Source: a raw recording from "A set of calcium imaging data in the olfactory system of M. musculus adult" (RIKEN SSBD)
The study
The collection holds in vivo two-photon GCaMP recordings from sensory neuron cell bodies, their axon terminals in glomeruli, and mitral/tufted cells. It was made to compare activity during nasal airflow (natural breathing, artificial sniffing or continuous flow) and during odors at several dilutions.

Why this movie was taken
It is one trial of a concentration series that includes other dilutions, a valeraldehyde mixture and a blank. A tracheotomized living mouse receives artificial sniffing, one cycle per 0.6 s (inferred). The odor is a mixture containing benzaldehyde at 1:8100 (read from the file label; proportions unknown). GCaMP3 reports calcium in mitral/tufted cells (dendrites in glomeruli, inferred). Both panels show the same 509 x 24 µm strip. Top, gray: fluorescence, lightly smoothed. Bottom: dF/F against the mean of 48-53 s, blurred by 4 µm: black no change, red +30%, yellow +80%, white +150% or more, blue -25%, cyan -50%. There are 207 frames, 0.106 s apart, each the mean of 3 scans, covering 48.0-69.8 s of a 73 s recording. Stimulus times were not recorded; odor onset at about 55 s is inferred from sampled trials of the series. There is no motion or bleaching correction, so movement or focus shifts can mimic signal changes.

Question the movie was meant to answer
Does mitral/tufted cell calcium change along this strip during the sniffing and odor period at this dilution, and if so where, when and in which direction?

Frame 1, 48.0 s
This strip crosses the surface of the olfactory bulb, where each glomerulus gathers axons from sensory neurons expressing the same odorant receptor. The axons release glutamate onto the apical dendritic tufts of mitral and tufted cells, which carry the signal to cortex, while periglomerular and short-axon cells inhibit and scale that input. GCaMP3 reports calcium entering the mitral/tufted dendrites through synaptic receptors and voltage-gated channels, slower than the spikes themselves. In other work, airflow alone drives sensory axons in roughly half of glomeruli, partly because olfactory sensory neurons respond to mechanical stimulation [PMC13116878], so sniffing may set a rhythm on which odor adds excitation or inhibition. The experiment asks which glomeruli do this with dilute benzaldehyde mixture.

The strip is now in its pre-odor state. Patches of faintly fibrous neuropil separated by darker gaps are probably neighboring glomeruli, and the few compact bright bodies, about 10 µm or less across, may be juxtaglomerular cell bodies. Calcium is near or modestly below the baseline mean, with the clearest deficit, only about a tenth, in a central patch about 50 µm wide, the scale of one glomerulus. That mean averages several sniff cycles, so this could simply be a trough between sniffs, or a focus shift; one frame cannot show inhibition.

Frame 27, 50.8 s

> **What needs to be done**:
Copy out only the lines of the records above from the one with "It is one trial" through the one with "Frame 1, 48.0 s", exactly as they stand, both included.

> **Response**:
It is one trial of a concentration series that includes other dilutions, a valeraldehyde mixture and a blank. A tracheotomized living mouse receives artificial sniffing, one cycle per 0.6 s (inferred). The odor is a mixture containing benzaldehyde at 1:8100 (read from the file label; proportions unknown). GCaMP3 reports calcium in mitral/tufted cells (dendrites in glomeruli, inferred). Both panels show the same 509 x 24 µm strip. Top, gray: fluorescence, lightly smoothed. Bottom: dF/F against the mean of 48-53 s, blurred by 4 µm: black no change, red +30%, yellow +80%, white +150% or more, blue -25%, cyan -50%. There are 207 frames, 0.106 s apart, each the mean of 3 scans, covering 48.0-69.8 s of a 73 s recording. Stimulus times were not recorded; odor onset at about 55 s is inferred from sampled trials of the series. There is no motion or bleaching correction, so movement or focus shifts can mimic signal changes.

Question the movie was meant to answer
Does mitral/tufted cell calcium change along this strip during the sniffing and odor period at this dilution, and if so where, when and in which direction?

Frame 1, 48.0 s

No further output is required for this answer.